The ionisation structure and chemical history in isolated HII regions of dwarf galaxies with integral field unit

II. The Leo A galaxy^★

¹ Universidad Andres Bello, Facultad de Ciencias Exactas, Departamento de Física y Astronomía – Instituto de Astrofísica, Fernández Concha 700, Las Condes, Santiago, Chile
² European Southern Observatory, Alonso de Cordova 3107, Vitacura, Casilla, 19001 Santiago de Chile 19, Chile
³ Universidad Andres Bello, Facultad de Ciencias Exactas, Departamento de Física y Astronomía – Instituto de Astrofísica, Autopista Concepción-Talcahuano, 7100 Talcahuano, Chile
⁴ INAF – Osservatorio Astronomico di Trieste, Via G. B. Tiepolo 11, 34143 Trieste, Italy
⁵ INAF – Osservatorio Astronomico di Padova, Vicolo dell’Osservatorio 5, I-35122 Padova, Italy

^★★ Corresponding author: This email address is being protected from spambots. You need JavaScript enabled to view it.

Received: 4 April 2025
Accepted: 15 December 2025

Abstract

Context. Examining the ionised gas in metal-poor environments is key to understanding the physical mechanisms regulating galaxy evolution.
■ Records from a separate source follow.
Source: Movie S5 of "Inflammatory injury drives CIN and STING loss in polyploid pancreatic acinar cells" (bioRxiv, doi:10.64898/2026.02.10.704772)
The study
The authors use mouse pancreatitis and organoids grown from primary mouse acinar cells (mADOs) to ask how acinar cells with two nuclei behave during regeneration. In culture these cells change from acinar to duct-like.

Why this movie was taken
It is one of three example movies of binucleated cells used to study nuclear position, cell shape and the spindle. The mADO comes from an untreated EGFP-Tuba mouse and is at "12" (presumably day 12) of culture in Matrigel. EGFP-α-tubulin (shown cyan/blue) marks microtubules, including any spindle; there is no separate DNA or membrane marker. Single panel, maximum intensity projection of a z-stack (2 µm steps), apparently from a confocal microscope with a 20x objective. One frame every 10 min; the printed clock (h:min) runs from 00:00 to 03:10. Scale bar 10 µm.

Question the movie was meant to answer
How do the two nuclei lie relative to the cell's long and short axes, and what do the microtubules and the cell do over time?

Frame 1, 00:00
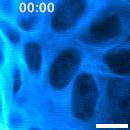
Epithelial cells in this organoid grew from pancreatic acinar cells, which in culture lose their secretory identity and become duct-like. Many adult mouse acinar cells carry two nuclei. Their microtubules, reported here by EGFP-α-tubulin, normally organise the cytoplasm and help hold nuclei in place. At mitosis the network is rebuilt into a spindle, and nuclear envelope breakdown lets tubulin enter the nuclear space. The experiment asks how paired nuclei sit relative to the cell's axes, and whether that arrangement bears on how both chromosome sets join a spindle and how the cell divides.

The cells are now in interphase: tubulin fills the cytoplasm but is kept out of smooth, oval nuclei, so their envelopes are intact, and no spindle is visible. The central nucleus, about 13 by 8 µm, and a similar one beside it are separated by only a thin strip of tubulin-rich cytoplasm, staggered with their long axes roughly aligned. They are probably the binucleated pair, but without a membrane marker, and in a projection that can overlay cells, they could belong to neighbours. The cell's long axis is equally uncertain. Denser tubulin along one side of the field may be microtubule-rich cortex or several overlapping cells.

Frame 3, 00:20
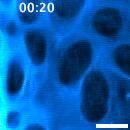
The cells stay in interphase: every nucleus still excludes tubulin behind a smooth outline, and no spindle or dense pair of asters has formed, so microtubules are still serving as an interphase scaffold. The two candidate partner nuclei shift together by about 3.5–4 µm in 20 min. They stay staggered across the thin tubulin-rich strip, although their centres move slightly apart, from about 11 to 13 µm. That fits a shared cytoplasm, with microtubules and motors probably holding the nuclei near each other, but it doesn't prove one cell. Nuclei beyond the pair move only about 2 µm, and one on the opposite side moves about 3 µm in a different direction. The epithelium is therefore probably deforming, and this motion could carry the pair along.

Other nuclei change outline, one from angular to round and one from a sliver to a full oval; tilting through the imaged depth could explain this as well as true reshaping. A tubulin-rich line beside a neighbouring nucleus becomes a smooth arc, possibly cortical microtubules along a cell border.

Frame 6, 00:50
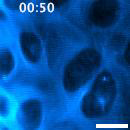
One cell may be starting to prepare for mitosis, with microtubule foci appearing at both candidate partner nuclei in turn. Around the central nucleus, a small bright spot sits at a shallow notch at 00:30 and a compact focus lies at its tip at 00:40. Over the nucleus beside it, tubulin gathers first as a faint streak, by 00:40, and then as two bright foci about 7 µm apart at 00:50, while the nuclear outline becomes indented and lobed. Centrosomes that nucleate denser microtubules and press into the envelope in prophase would look like this. The rest of the second nucleus still excludes tubulin, so its envelope has probably not broken down, and there is no spindle yet. Alternatively, another nucleus has slid over it, with microtubules in the cytoplasm between them; a projection cannot separate these readings.

The central nucleus keeps a smooth outline at 00:50 and its earlier focus is no longer distinct. That focus may have moved, faded or left the clearest depth, so the foci cannot be counted as centrosomes. Nuclei sharing cytoplasm usually enter mitosis nearly together, so whether the central nucleus follows bears on the pairing. Nuclei elsewhere also shift, so the epithelium is still rearranging.

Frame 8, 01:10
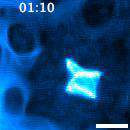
The cell has entered mitosis, and the two candidate partner nuclei go in almost together. By 01:00 the second nucleus has lost its outline and filled with tubulin, while the central nucleus is fading but still partly excludes it; a tubulin-rich bundle about 15 µm long lies between them. By 01:10 both nuclei are gone and one connected spindle stands in their place. The second envelope therefore probably opened first, with the other following within about ten minutes. This strongly supports a shared cytoplasm and favours prophase over overlapping nuclei as the reading of the earlier foci.

The spindle has four pointed ends, with neighbouring ends roughly 8–12 µm apart, so it is multipolar in projection. A binucleated cell can carry four centrosomes into mitosis, each able to form a pole. Two bipolar spindles lying side by side could look similar, and without a DNA marker the chromosomes' arrangement is unknown.

Tubulin signal in the surrounding cytoplasm falls by nearly half in ten minutes, while the brighter cells alongside lose only about a tenth, so the cell is probably drawing its interphase network into the spindle. This dimming reveals part of the cell's border, sharp only against the brighter neighbours. Neighbouring nuclei on that side shift by 3–7 µm, perhaps pushed by mitotic rounding, though tissue movement could contribute.

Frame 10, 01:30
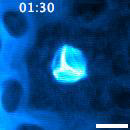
The cell is remodelling its multipolar spindle while still apparently before anaphase. By 01:20 two of the four poles have come within about 3 µm of each other (roughly 8 µm at 01:10), and by 01:30 three corners remain, roughly 9–12 µm apart. Extra centrosomes often cluster this way, drawn together by minus-end-directed motors such as dynein or HSET, so two poles may be merging.

Rotation could give the same view: dense microtubule bundles now run from each corner to a central junction, as they would if a tetrahedral spindle pointed its fourth pole toward or away from the viewer. The projection cannot separate three poles from four, but shared bundles weaken the idea of two independent bipolar spindles.

No furrow or spindle elongation appears, so the checkpoint is probably still holding the cell while chromosomes attach. The spindle shifts about 6 µm within the tubulin-dim cytoplasm; a neighbouring nucleus shifts similarly, so tissue movement probably contributes.

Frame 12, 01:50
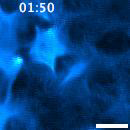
The cell has gone into anaphase with at least three spindle poles still apart, so the checkpoint has been satisfied or bypassed without the spindle becoming bipolar. In cancer and transformed cell lines, multipolar anaphase can begin while checkpoint protein remains on chromosomes (PMC2289843), so its onset does not show that every chromosome was properly attached. By 01:40 the poles had spread to about 15–17 µm apart, from 9–12 µm ten minutes earlier, and the area filled by the spindle had roughly doubled, about 40 min after envelope breakdown began. The dense bundles dimmed, as expected when kinetochore fibres shorten and disassemble, although a change in depth could add to this.

By 01:50 the poles are probably about 16–20 µm apart, marked by a bright focus, a rod-like bundle and a fainter streak. Each lies beyond a dark plate or wedge, probably chromosomes excluding tubulin, beside a broad tubulin-rich midzone. The three pole-and-plate pairs fit a three-way anaphase in projection. Some of the midzone's concave sides face the plates, so chromatin may shape them; others lie between plates, where furrows could be ingressing, though neighbouring cells could also indent them. A fourth pole may be hidden by the projection, so the eventual number of daughters is open. Earlier pole clustering evidently did not reduce the spindle to two poles.

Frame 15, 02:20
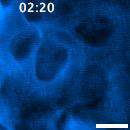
The cell is leaving mitosis: it compacts its midzone, dismantles the polar microtubules and apparently rebuilds nuclei. By 02:00 the midzone narrows from about 11 µm to a bundle 2–4 µm wide and some 13 µm long. Such compaction strengthens the case for furrowing and is typical of antiparallel microtubules gathered by an ingressing furrow. Its forked end faces the place where one chromosome plate lay. The polar focus fades over the same period.

By 02:10 the bundle has largely disassembled, and by 02:20 a thin curved line remains, perhaps a midzone remnant or microtubules along a new cell border. Smooth areas excluding tubulin flank it, one about 8–9 µm across and the other about 10–13 µm. They lie roughly where two of the dark plates were, so they are probably daughter nuclei resealing their envelopes, though one could be a neighbour. A third tubulin-free body becomes clear by 02:10 beyond the forked end, on the side of the third plate. It is a candidate third daughter, but the field edge partly hides it. Without a membrane marker, completed cytokinesis and daughter number remain unproven.

A second cell, about 25 µm away, may also be dividing. A dense tubulin body about 10 µm wide enters at the field edge inside tubulin-dim cytoplasm, and by 02:20 a dark band separates two tubulin-rich parts, as in anaphase.

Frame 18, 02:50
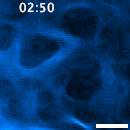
The probable daughter cells are back in interphase and rebuilding their microtubule scaffold. The thin midzone remnant is lost within the first 10 min, and broader tubulin-rich cytoplasm now separates the two candidate nuclei. They keep a centre-to-centre distance of about 10–11 µm and move together by about 5 µm, but nearby nuclei shift similarly, so the tissue is carrying them. Their separation fits two daughters, yet they could still share one cytoplasm; no distinct midbody is visible between them.

The larger nucleus goes from round at 02:40 to wedge-shaped at 02:50, enclosed by dense tubulin bands that taper to a point. Microtubules and respreading cytoplasm are probably shaping it, though tilt could contribute.

Farther from this pair, a hazy area sharpens into a large tubulin-excluding nucleus. A nucleus already lay on that side at 01:30–01:40, before the chromosomes had visibly separated, so this is more likely a neighbour than a third daughter.

The second cell, at the field edge, appears to finish its own division. At 02:30 a dark body lies between a dense tubulin patch and a bar about 8–9 µm long; by 02:50 the patch has dispersed, tubulin-poor nuclei lie on either side of the bar, and the bar has thinned to about 1.5 µm. Polar microtubules disassembling while a midzone compacts toward a midbody would explain this.

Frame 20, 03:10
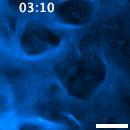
The probable daughters stay in interphase: no spindle reforms, and microtubules remain in the cytoplasm around the nuclei. The larger candidate nucleus changes from a wedge to a round body with a small lobe, notched on one side. Dense tubulin first lines that side as a straight band, then curves around the nucleus as its pointed tip disappears. The cytoskeleton and nucleus are probably reshaping together. The lobe could reflect chromosome sets enclosed unevenly after multipolar anaphase, but tilt or an overlapping nucleus would look similar.

This nucleus and two others shift about 2–4 µm, mainly the same way, so the tissue is still moving. The smaller candidate beside it, at the field edge, loses its clear outline. The large, more distant tubulin-poor area spreads to roughly 15 µm and looks mottled, as overlapping nuclei might; it probably belongs to neighbours.

In the second dividing cell, the bar shortens and thins to a rod about 6 µm long and about 1 µm wide by 03:10. This fits a midbody that has not yet been cut or dismantled.

The movie therefore supports paired nuclei entering one multipolar mitosis, but leaves daughter number, ploidy and orientation to the cell axes unresolved.

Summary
Microtubules support the cytoplasm in interphase and are rebuilt into a spindle in mitosis. EGFP-α-tubulin shows both states in this duct-like organoid epithelium. From 00:00 to about 00:40, two adjacent nuclei exclude tubulin and move together while the tissue shifts. Tubulin foci, probably prophase centrosomes, appear at the central nucleus by 00:30–00:40 and over its partner by 00:50. The partner loses its outline by 01:00 and the central nucleus by 01:10, when one connected spindle stands in their place, which supports a single binucleated cell. The spindle shows four poles at 01:10 and three corners by 01:30, through clustering or rotation. The poles spread by 01:40, marking anaphase, and at 01:50 three poles each lie beyond a probable chromosome plate. The midzone compacts by 02:00, probably within ingressing furrows, and is largely dismantled by 02:10. At 02:20 two tubulin-free nuclei flank its remnant and a third candidate lies at the field edge. Until 03:10 the two clear nuclei remain in interphase, surrounded by rebuilt microtubules. A second cell at the opposite edge probably completes its own anaphase and telophase from 02:20. The number of daughters, the completion of cytokinesis and their ploidy remain unknown.

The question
Partly. Before mitosis the probable partner nuclei lie side by side but staggered, about 11–13 µm between centres, with long axes about 15–30° apart. Their relation to the cell's long and short axes cannot be measured: there is no membrane marker, and the cytoplasm that dims at mitosis shows the cell's border only on some sides. The authors' caption places the nuclei along the long axis and calls the division multipolar; the frames support the second statement and cannot test the first. The microtubule response is clearer: interphase scaffold (from 00:00), probable prophase foci (00:30–00:50), staggered envelope loss (01:00–01:10), a shared multipolar spindle (01:10–01:30), anaphase (01:40–01:50), midzone compaction (02:00) and an interphase network again (02:20–03:10). The frames do not show how many cells result.

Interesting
1. The two nuclei do not open at the same moment: at 01:00 one has filled with tubulin while the other still partly excludes it. Centrosomes pressing on one envelope may tear it first, or the nuclei may differ in readiness. In a companion movie of a binucleated cell, one nucleus also remains outlined as the spindle begins to form. Confidence is moderate for the stagger, low for its cause; live centrosome, lamin and DNA markers in the unprojected stack would test it.

2. The cell enters anaphase with a multipolar spindle about 40 min after envelope loss begins, much like the 30–50 min in two companion cells that divide in a bipolar manner. Multipolarity therefore did not obviously prolong mitosis here, whereas multipolar cancer cells had a prolonged metaphase and bypassed the checkpoint (PMC2289843). Confidence is moderate for multipolar anaphase and low for checkpoint state or unequal segregation, with one cell and 10 min frames. Live H2B and kinetochore markers, a checkpoint reporter and daughter karyotyping would test it; HSET inhibition would ask whether poles were clustering.

3. The second cell's tubulin bar narrows into a thin rod still present at 03:10, like the long-lived midbody in one companion bipolar division, but no such rod persists between the multipolar cell's candidate daughters. Its furrows may have regressed, as in 40–67% of dividing chromosomally unstable cancer cells with multipolar segregation (PMC2719800), or the midbody may be hidden or short-lived; another companion bipolar cell also shows no clear rod. Confidence is low; midbody (MKLP1) and membrane markers, followed for longer, would distinguish these.

However, most of the previous studies of extragalactic H II regions rely on unresolved observations of gaseous structures.

Aims. We aim to study the south-western, spatially resolved H II region of Leo A, one of the most studied gas-rich isolated galaxies in the Local Group. Using archival VIMOS-IFU/VLT data, we investigate its gaseous structure through optical emission lines to gain insights into the present-day drivers of gas physics in this dIrr, and we place constraints on the chemical evolution scenario responsible for its low chemical enrichment.

Methods. We mapped the Hβ and [O III]λ5007 flux distributions of the H II region, fully covered within the 27″ × 27″ VIMOS field of view. Oxygen abundances were derived with the T_e-sensitive method, using the auroral [O III]λ4363 emission-line detection, obtained by integrating spectral fibres of the data cube.

Results. The emission-line maps reveal that the strongest emission comes from the south-west region. Differences between the H⁺ and O⁺⁺ distributions indicate a stratified distribution of ionic species, likely powered by the young star cluster at the nebular centre. HST/ACS photometry shows that the brightest star (∼15 M_⊙) is in the centre of both the H II region and the young star cluster. Photoionisation production rates derived indicate that this star is able to sustain most of the ionisation budget to power the H II region, although subject to the assumed electron density. We derive an oxygen abundance of 12 + log(O/H) = 7.29 ± 0.06 dex, increasing to 7.46 ± 0.09 dex after correcting for temperature fluctuations. These values place Leo A on the low-mass end of the mass-metallicity relation. Chemical-evolution models indicate that, under constant accretion, the stellar-mass growth and metal enrichment over the last 10 Gyr are successfully reproduced by both the gas-regulator and leaky-box models.

Conclusions. The distribution of young stars in this H II region reveals similar features to those of the H II region in the Sagittarius dIrr (SagDIG), supporting a picture in which the present-day evolution of Leo A is dominated by stellar feedback processes, associated with young stars in the cluster ionising the H II region studied in this work. The combination of mass-loss mechanisms and accretion events efficiently reproduces its chemical evolution, suggesting Leo A has evolved under a gas equilibrium regime across its lifetime.